The fact that Needham’s shed is completely self-service and adheres exclusively to the honor system says a lot about Shelter Island, the people who live there and the visitors who flock to it during the Summer.
This isn’t a cooler full of oysters or a stack of precut firewood with a cash box sitting next to it. It’s a fully functioning business with hundreds of items that trusts its customers – locals and tourists alike – to do the right thing.
The Lettuce Lady, as a business, got its start during COVID. Needham had recently moved back to Shelter Island from San Luis Obispo. During lockdown, as a way to help the community, she began delivering food, mostly to nurses and other frontline workers.
She realized that she was onto something when she started getting requests for deliveries from people she didn’t know. Soon, she was hand-delivering salads and other goodies to a relatively small but expanding list of regulars, including a handful of local Shelter Island businesses. Eventually, she started accepting catering jobs as well.

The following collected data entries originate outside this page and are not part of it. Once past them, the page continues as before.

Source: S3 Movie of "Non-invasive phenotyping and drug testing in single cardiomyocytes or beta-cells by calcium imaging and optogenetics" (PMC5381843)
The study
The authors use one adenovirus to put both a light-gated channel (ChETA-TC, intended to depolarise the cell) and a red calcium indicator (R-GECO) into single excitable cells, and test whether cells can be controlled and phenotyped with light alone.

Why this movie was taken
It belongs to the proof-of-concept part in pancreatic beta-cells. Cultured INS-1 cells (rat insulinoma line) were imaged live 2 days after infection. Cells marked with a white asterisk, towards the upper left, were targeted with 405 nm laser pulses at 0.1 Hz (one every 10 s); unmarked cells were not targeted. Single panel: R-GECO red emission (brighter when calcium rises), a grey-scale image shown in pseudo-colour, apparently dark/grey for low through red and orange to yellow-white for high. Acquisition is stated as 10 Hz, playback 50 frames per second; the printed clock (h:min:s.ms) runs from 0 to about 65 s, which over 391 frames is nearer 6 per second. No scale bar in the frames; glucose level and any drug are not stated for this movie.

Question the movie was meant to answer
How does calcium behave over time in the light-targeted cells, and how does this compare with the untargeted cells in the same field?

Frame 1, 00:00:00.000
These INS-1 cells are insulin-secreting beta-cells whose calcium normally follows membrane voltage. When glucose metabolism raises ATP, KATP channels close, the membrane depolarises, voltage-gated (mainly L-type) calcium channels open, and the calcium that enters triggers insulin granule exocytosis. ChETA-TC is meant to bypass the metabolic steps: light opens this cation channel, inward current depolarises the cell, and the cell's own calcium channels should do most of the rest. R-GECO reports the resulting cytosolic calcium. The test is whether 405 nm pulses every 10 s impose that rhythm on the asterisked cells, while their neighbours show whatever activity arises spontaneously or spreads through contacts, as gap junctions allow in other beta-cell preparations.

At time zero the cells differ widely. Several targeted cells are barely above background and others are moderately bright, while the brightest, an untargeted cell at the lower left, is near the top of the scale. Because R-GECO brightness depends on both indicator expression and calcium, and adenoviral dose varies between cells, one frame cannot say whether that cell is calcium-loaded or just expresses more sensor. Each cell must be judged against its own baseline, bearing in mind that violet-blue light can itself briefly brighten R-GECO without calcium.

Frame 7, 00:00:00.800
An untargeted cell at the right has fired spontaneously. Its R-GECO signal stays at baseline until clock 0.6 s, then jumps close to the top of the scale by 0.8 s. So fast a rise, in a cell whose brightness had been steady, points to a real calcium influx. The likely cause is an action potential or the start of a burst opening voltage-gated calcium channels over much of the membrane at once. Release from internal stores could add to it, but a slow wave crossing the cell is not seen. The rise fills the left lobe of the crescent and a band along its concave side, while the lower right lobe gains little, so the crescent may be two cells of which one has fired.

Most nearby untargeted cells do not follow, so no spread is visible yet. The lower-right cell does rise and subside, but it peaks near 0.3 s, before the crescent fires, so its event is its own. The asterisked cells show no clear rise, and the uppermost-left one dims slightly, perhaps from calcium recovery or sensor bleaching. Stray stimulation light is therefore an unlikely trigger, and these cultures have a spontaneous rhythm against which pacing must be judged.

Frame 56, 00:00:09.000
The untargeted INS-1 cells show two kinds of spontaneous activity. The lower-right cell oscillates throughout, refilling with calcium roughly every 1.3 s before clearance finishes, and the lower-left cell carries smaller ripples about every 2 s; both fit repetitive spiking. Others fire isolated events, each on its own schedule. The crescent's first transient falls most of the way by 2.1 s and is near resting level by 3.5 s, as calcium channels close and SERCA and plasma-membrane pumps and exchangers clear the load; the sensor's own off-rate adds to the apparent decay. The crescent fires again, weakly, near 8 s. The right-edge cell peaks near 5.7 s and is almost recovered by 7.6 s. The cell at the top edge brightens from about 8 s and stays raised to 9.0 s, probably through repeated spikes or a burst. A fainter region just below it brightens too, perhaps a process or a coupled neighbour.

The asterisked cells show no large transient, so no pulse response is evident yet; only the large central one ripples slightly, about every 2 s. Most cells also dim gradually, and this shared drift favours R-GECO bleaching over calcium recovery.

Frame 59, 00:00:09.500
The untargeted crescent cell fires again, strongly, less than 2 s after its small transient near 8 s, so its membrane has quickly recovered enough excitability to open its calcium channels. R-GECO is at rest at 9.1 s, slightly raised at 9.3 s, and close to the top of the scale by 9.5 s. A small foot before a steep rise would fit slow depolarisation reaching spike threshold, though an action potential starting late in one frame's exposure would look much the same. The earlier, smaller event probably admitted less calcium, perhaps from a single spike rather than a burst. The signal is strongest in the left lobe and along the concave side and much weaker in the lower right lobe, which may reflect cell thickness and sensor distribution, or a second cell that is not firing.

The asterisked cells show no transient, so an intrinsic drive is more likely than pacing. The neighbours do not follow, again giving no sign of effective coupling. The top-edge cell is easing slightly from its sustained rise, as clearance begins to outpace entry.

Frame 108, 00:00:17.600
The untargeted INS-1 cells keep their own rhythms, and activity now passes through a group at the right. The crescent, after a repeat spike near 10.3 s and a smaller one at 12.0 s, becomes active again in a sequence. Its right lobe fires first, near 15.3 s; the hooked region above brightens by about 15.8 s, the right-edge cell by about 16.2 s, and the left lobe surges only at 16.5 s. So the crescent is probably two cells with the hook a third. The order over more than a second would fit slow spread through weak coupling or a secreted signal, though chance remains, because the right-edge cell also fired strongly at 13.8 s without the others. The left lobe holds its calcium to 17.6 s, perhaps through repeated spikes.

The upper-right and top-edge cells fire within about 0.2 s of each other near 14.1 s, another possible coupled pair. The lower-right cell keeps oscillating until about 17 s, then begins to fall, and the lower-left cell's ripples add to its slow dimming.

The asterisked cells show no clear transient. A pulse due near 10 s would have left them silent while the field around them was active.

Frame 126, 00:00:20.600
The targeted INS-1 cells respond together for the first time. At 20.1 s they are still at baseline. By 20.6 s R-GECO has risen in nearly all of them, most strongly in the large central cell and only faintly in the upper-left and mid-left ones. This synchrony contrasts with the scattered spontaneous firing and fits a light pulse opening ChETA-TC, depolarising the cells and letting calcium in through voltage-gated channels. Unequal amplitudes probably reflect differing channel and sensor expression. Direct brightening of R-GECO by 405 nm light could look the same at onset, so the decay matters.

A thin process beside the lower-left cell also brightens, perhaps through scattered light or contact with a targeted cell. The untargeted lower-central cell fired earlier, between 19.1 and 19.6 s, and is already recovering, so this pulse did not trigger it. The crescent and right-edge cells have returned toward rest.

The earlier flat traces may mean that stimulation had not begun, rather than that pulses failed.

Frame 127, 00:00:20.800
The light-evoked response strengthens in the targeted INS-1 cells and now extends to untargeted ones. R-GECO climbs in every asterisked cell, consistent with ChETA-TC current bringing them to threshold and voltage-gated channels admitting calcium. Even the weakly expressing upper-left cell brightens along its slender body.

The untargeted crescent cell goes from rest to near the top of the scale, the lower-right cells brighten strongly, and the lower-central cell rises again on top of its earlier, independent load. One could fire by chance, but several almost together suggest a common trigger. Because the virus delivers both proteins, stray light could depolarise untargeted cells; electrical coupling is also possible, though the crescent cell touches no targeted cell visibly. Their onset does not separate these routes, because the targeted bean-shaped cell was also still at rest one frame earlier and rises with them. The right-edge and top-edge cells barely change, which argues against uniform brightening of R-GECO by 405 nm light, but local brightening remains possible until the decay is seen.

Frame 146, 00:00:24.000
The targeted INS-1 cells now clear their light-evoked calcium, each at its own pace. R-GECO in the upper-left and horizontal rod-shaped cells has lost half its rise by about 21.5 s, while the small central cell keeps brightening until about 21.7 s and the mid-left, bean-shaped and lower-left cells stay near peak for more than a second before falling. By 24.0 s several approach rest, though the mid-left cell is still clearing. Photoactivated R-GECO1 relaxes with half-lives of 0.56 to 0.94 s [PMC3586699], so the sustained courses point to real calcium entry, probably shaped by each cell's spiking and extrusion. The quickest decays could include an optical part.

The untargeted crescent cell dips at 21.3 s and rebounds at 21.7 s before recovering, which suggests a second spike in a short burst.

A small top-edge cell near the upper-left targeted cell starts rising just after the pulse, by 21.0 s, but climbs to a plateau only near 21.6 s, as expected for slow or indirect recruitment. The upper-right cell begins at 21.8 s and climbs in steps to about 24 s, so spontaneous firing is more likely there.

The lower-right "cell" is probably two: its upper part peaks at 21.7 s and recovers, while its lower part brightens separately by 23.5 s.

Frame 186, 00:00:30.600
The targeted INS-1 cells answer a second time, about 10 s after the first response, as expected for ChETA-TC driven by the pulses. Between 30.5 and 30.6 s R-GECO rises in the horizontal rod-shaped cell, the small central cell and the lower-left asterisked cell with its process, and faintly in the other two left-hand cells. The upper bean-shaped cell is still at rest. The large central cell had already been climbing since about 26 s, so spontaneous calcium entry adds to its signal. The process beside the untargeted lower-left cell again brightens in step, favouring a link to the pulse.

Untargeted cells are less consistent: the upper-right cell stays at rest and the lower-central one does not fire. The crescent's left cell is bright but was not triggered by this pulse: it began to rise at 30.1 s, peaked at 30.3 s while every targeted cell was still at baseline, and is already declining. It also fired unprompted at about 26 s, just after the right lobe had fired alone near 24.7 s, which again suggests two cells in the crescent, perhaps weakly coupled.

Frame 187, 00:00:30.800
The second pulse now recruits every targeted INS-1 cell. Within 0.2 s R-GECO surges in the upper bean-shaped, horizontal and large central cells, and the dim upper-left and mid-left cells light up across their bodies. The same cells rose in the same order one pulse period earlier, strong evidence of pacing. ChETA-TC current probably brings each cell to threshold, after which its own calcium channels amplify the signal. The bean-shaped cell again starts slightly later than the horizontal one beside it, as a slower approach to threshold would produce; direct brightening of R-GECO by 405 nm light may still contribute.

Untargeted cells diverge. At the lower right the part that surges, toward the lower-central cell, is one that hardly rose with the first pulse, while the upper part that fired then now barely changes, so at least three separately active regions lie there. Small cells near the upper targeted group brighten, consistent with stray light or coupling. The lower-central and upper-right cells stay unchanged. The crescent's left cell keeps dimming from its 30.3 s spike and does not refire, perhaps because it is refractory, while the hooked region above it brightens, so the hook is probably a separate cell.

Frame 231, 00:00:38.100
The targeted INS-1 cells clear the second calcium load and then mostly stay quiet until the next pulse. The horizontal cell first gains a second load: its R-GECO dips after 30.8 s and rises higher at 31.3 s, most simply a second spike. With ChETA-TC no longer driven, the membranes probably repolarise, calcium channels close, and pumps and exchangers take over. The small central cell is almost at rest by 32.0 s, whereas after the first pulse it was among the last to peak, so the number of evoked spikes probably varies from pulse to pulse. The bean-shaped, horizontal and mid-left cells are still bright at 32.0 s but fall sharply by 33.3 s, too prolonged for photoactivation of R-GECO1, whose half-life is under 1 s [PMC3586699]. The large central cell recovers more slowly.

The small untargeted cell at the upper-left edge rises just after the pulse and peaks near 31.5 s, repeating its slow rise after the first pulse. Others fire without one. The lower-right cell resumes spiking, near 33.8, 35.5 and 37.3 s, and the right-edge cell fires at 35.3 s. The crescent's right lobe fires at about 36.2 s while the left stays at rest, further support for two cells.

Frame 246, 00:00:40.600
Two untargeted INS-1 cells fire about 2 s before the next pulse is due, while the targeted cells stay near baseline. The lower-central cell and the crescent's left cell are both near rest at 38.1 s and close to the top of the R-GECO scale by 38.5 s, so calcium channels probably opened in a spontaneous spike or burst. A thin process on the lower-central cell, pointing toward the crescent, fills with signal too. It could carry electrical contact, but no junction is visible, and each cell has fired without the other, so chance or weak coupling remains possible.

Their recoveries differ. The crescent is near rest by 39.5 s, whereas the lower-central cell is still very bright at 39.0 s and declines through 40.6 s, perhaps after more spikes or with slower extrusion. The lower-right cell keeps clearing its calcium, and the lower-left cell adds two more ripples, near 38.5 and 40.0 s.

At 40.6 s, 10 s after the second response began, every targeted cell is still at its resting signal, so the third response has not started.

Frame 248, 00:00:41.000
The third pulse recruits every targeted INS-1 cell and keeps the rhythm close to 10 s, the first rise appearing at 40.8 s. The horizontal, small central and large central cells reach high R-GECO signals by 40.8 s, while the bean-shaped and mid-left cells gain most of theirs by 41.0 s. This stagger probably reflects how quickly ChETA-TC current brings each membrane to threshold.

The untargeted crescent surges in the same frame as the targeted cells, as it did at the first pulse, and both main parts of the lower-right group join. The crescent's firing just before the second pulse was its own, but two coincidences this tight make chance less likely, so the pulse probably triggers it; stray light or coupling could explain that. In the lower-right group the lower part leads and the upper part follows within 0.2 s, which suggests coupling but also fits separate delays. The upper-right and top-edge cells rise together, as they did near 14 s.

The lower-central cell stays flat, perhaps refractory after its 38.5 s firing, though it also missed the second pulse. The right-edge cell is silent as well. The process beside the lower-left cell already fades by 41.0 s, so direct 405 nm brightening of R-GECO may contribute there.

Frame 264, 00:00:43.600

Last year, Needham decided that a full-time job with benefits made sense at this stage of her life. She’s currently managing the nutrition program at the Shelter Island Senior Center. When Needham began working full-time outside of her home, she shut down her food delivery business. But she soon replaced it with The Lettuce Lady shed, which she opened in June of 2024.
Needham is currently working full-time, raising two young children and running a separate business – a side hustle that now includes merchandise and ceramic art in addition to its core food service business.
So, does she have any help?
“No – and I don’t want any help because I’m too much of a control freak,” she says. “My personality is to pour myself into something if I’m enjoying it… all of this is me.”